Ministry of Education
- Logo of the UAE Ministry of Education

Ministry overview
- Formed: 2 February 1972; 54 years ago
- Preceding agencies: Ministry of Education; Ministry of Higher Education and Scientific Research;
- Jurisdiction: Federal government of the United Arab Emirates
- Headquarters: Dubai, United Arab Emirates
- Annual budget: AED 9.8 billion (US$2.67 billion) (2023)
- Ministers responsible: Sarah bint Yousif Al Amiri, Minister of Education; Sara Musallam, Minister of State for Early Education;
- Child Ministry: Commission for Academic Accreditation;
- Website: moe.gov.ae

= Ministry of Education (United Arab Emirates) =

Government ministry of the United Arab Emirates

The Ministry of Education (MoE) (وزارة التربية والتعليم) is a federal government ministry in the United Arab Emirates that is responsible for regulating all forms of education in the country. Established by through the Federal Law No. (1) of 1972 issued by Sheikh Zayed, it has its main offices in Abu Dhabi, Dubai and Ajman.

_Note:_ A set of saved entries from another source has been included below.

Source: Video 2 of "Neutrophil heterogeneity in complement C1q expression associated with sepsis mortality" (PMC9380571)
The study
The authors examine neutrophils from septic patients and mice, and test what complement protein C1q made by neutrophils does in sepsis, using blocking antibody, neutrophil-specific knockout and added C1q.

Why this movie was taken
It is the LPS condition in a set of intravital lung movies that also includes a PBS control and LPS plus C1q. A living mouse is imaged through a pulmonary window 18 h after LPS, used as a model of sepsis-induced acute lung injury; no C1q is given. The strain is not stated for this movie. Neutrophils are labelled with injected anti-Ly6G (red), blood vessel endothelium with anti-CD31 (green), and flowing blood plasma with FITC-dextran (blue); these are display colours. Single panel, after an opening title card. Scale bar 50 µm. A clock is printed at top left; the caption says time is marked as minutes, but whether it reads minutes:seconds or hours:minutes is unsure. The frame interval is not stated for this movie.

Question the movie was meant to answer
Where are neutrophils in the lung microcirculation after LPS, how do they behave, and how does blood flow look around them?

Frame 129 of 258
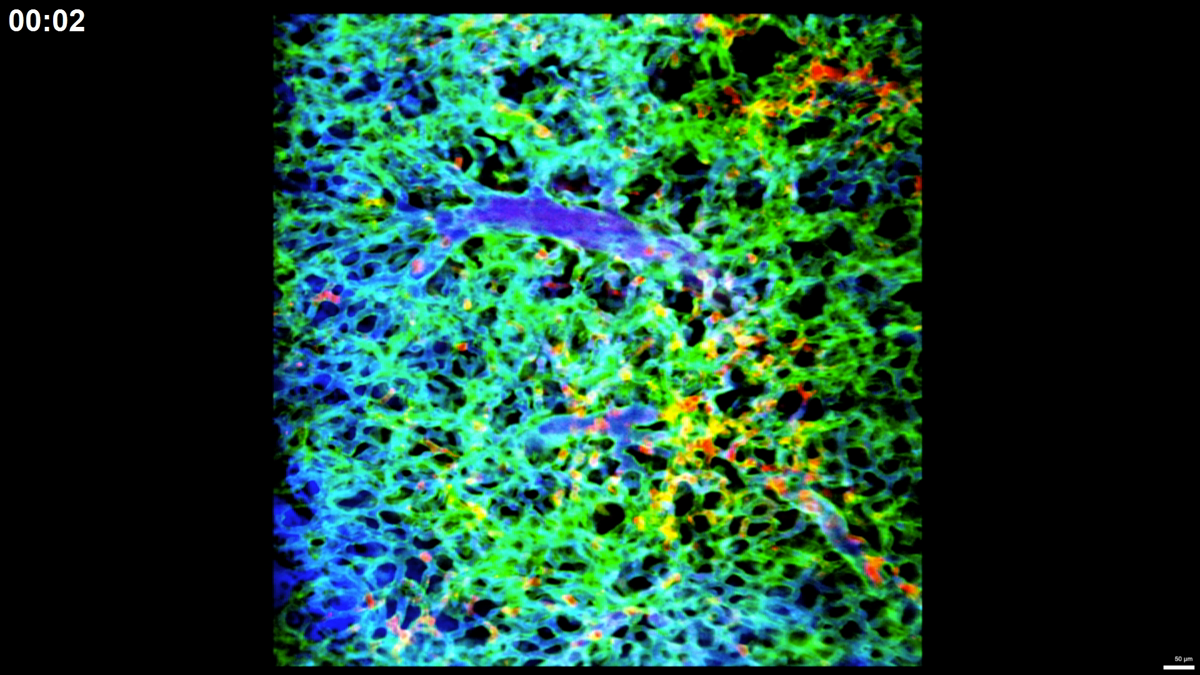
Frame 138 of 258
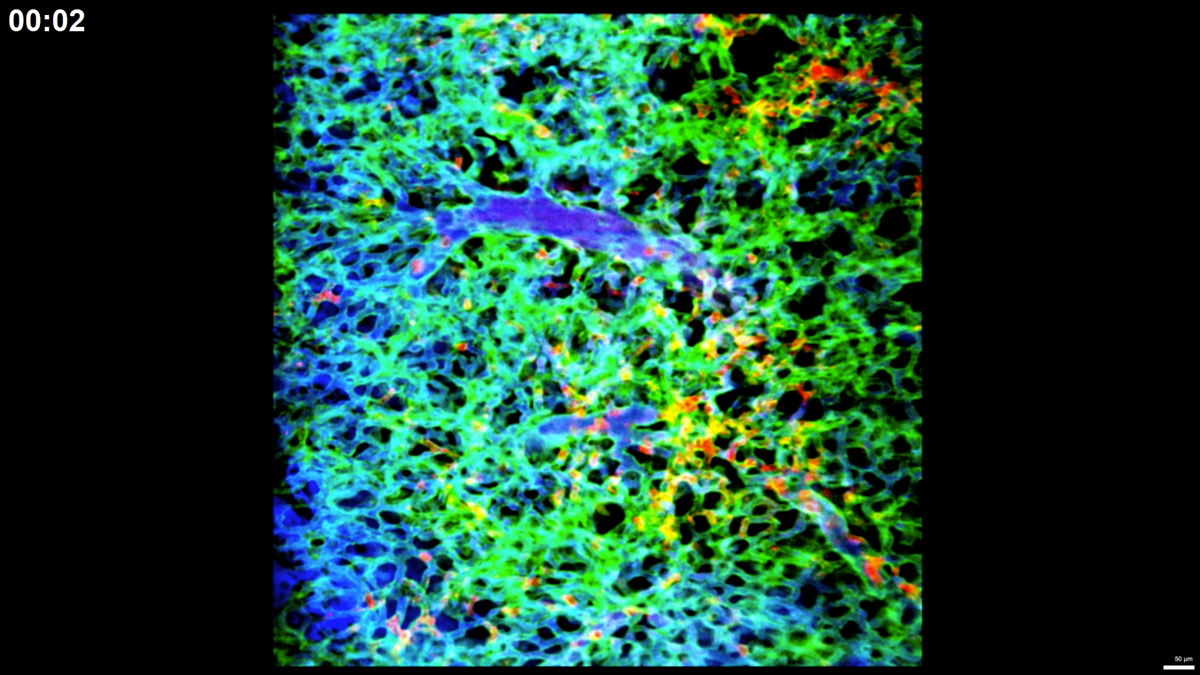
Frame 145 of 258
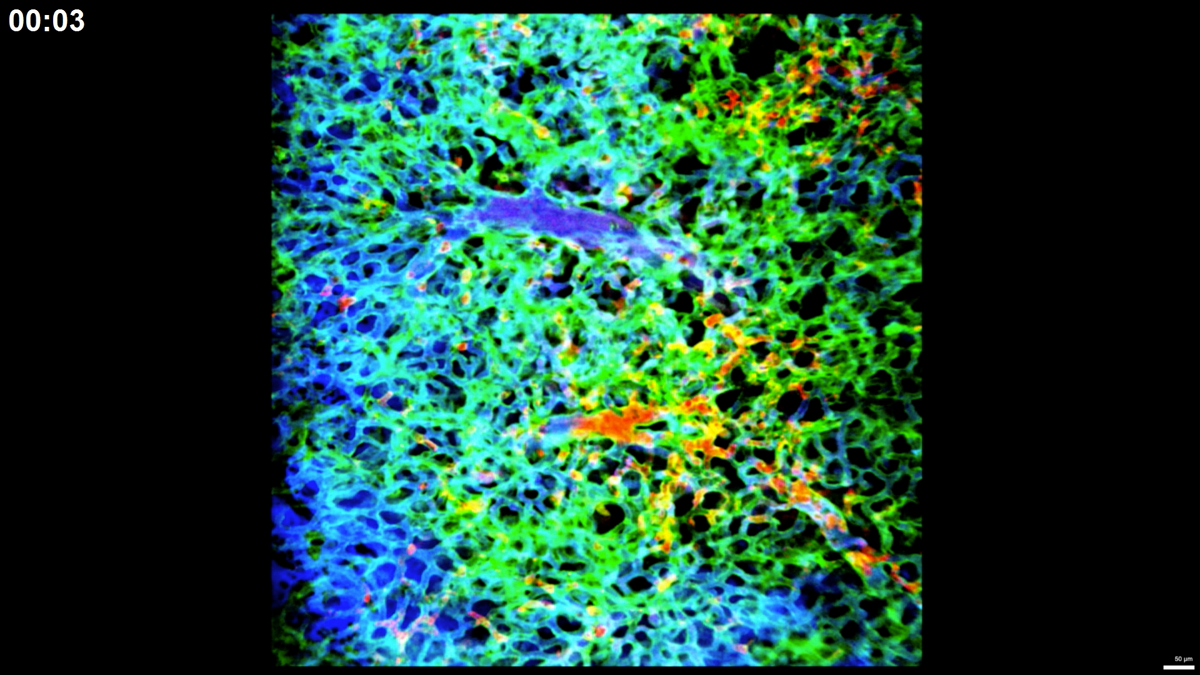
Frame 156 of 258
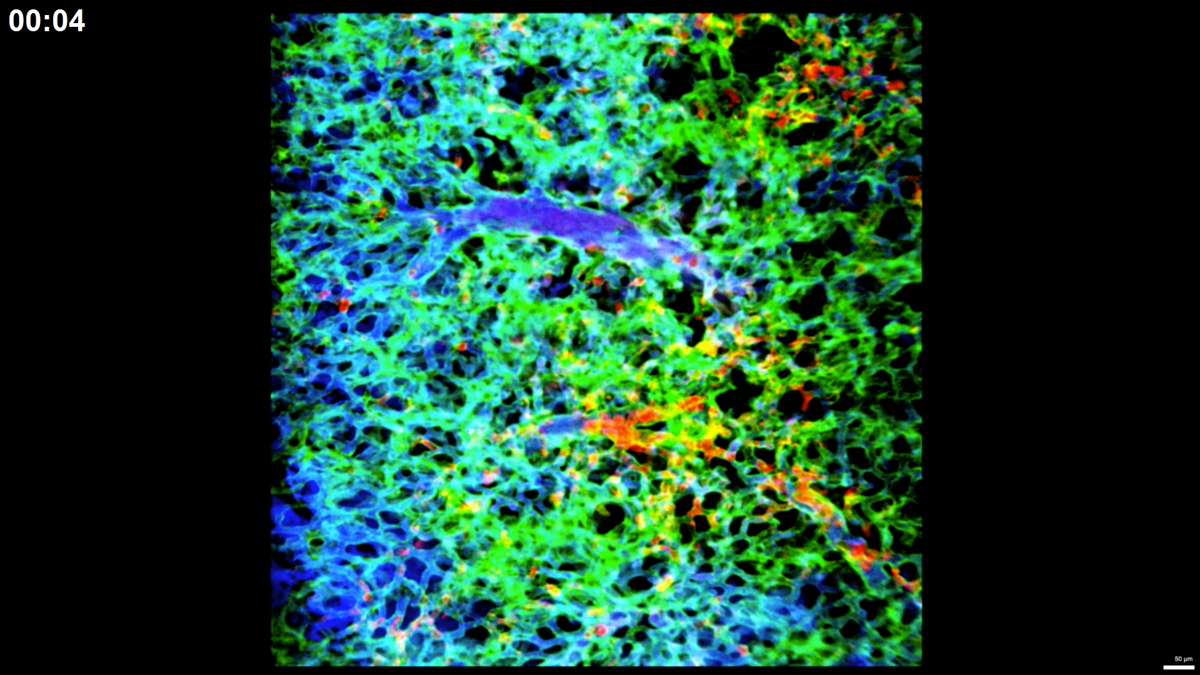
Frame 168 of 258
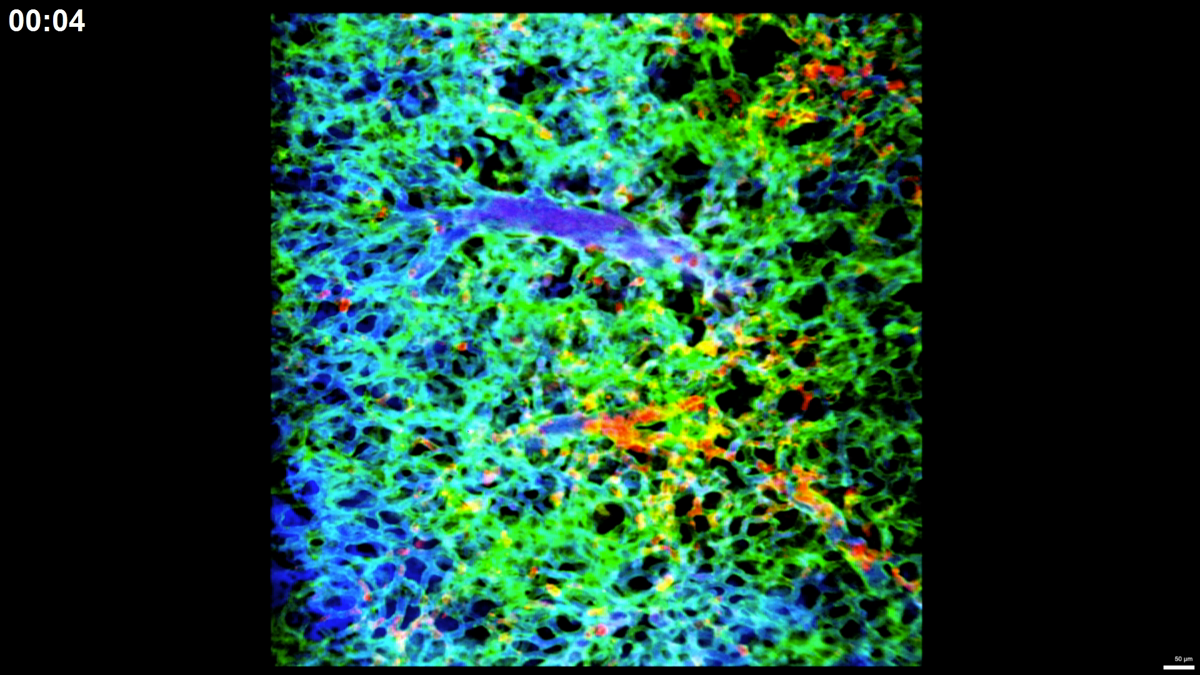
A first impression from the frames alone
A vessel about 40 µm wide goes from mostly plasma to packed with Ly6G-positive material in one clock step, then stays occupied. Seen: at 00:02 (frames 129-138) the lumen and fork are mostly dextran with a few neutrophils. At 00:03 (frame 145) a continuous Ly6G mass more than 100 µm long fills the fork end. It shortens by 00:04, and a core remains to the end. Established: single neutrophils can be trapped mechanically only in capillaries of about their own size, and crawling neutrophils move roughly a cell length per minute. Inference: an already formed aggregate lodged at the branch point, or many blood-borne cells jammed together within one step. Either is a collective event that single-cell stiffening does not explain. The background asks about neutrophil location and flow but does not describe abrupt aggregate arrival.

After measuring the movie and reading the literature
Neutrophil clump blocks a lung vessel suddenly
In one vessel of one LPS-treated mouse lung, a mass of neutrophil-marker signal fills a small fork within about a minute and then slowly shrinks towards the fork, in a recording the source paper itself shows as an example of neutrophil aggregates.

The deciding test cannot be run: there is no video-rate or z-stack data between 00:02 and 00:03, and nothing labels platelets, DNA or arteries. So the sudden filling is seen; its cause is not.

The observation holds in one vessel. For three time points the forked vessel holds dextran with a few neutrophils. At the next, the red-positive fraction of its distal trunk goes from 0.08 to 0.87 and dextran from 185 to 25, while proximal dextran hardly changes. The red run is about 145 µm, then falls unevenly to 73 µm, its upstream edge moving some 60 µm towards the fork. Area measures are not monotonic, so this may be rearrangement rather than loss. A different focal plane is unlikely: the CD31 outline stays, with correlation 0.94.

In the three independent LPS recordings I counted four intravascular masses. Two appeared within one clock step: this one and Video 3 example 1. One, the second vessel here, filled over several minutes, although with its largest rise at the same time point. One was already present (example 2). Only one of the four was seen moving as a body, in example 1. The single PBS field shows no large mass in 18 time points, and the single LPS+C1q field one tiny patch in 17, but both have few neutrophils.

I still prefer an aggregate or tight train arriving with the blood, at about 60%. Against it stand the gradual second vessel, neutrophils already beyond the fork, about one image a minute, and no lasting fall in downstream dextran: low before, dipping, then returning. Rapid piling of single cells behind an older plug remains at about 35%. A collective blockage is supported; an already formed aggregate is not proven. Flow direction and precapillary identity are inferred.

The paper already reports the finding. Its text describes neutrophil aggregates after LPS, and the Figure 4F legend marks newly entrapped aggregates obstructing the capillary. Video 3 is titled for aggregates, and its example 3 is this very recording, red patterns matching at r=0.98 before, at and after the event. Figure 4G counts cells, not such events. The nearest other paper I opened describes neutrophil-platelet aggregates that form in situ and occlude lung microvessels after smoke and influenza. The source's model paper could not be opened. What remains new is only measurement, in one field: filling within one step, irregular edge retreat, and a slower neighbour. I score it low as a real event already in the source paper.

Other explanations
1. Single circulating neutrophils piling up fast behind an earlier distal plug within the step, about 35%. For: the region to the right is already rich in red cells and poor in dextran; 1 of 4 masses filled gradually, with its largest step at the same time point. Against: no partial fill of the trunk at frames 129-138 (fraction 0.08); example 1 moves whole. The deciding test, video-rate imaging between 00:02 and 00:03, cannot be run.
2. Change of focal plane or another vessel, under 3%. Against: fork outline kept, CD31 correlation 0.94. The raw stacks are not available.
3. Display gain or spliced frames, under 2%. Against: field red rises about 9% while trunk red doubles. Video 3 shows the same time course, but being the same recording it is not independent.
4. Platelet-rich thrombus, NETs or antibody-induced clumping carrying Ly6G: untested as to composition. PBS and LPS+C1q fields show no large mass, but have few neutrophils, so antibody clumping is not excluded.

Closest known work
PMC9380571 (opened; source and nearest): shows this same recording as an aggregate example and the same class of event in Figure 4F. Left as new: only measurements of filling, edge retreat and the gradual second vessel.
PMC10906226 (opened): neutrophil-platelet aggregates occlude lung microvessels in smoke plus flu mice. Same: occlusion by aggregates. Different: insult, platelets labelled, and said to form in situ and grow, which favours my rival 1.
PMC7145899 (opened; review): says Park 2019 linked neutrophil retention in lung microvessels to increased dead space in septic lung injury.
PMC6437604 (Park 2019, the source's reference 28 by context) and PMC5256141 (arteriolar neutrophil-platelet microemboli in sickle cell disease): not in the open collection, not read, so no comparison made.

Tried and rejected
- First axis profile (y 480-494) and crops in checks missed or only partly held the vessel; not used for the measurements, apart from drift.
- First second-vessel path and its repeat missed the lumen and showed no filling; replaced in a check.
- First match of Video 3 example 3 failed on scaling; template matching worked.
- Lasting loss of downstream dextran after lodging: came out against; low before, dipped, returned.
- Steady shrinkage of the mass: not supported as monotonic.
- Focus change and gain change: rejected.
- Searches for Park 2019 did not return it.

Public education is fully funded by the government and is free to UAE citizens at all levels.

== COVID-19 Response ==
After all schools had to be closed as of March 2020 to control the spread of COVID-19, the UAE Ministry of Education turned to distance learning for all academic levels.

The UAE Ministry of Education installed in March 2020 a FOR-A HVS-1200 video switcher at its headquarters in Ajman to drive a virtual studio system for distance learning programs, which has become essential due to the COVID-19 pandemic.

==Higher Education==
The Ministry of Education also oversees universities across the United Arab Emirates through accreditation and quality assurance, including institutions like Ajman University.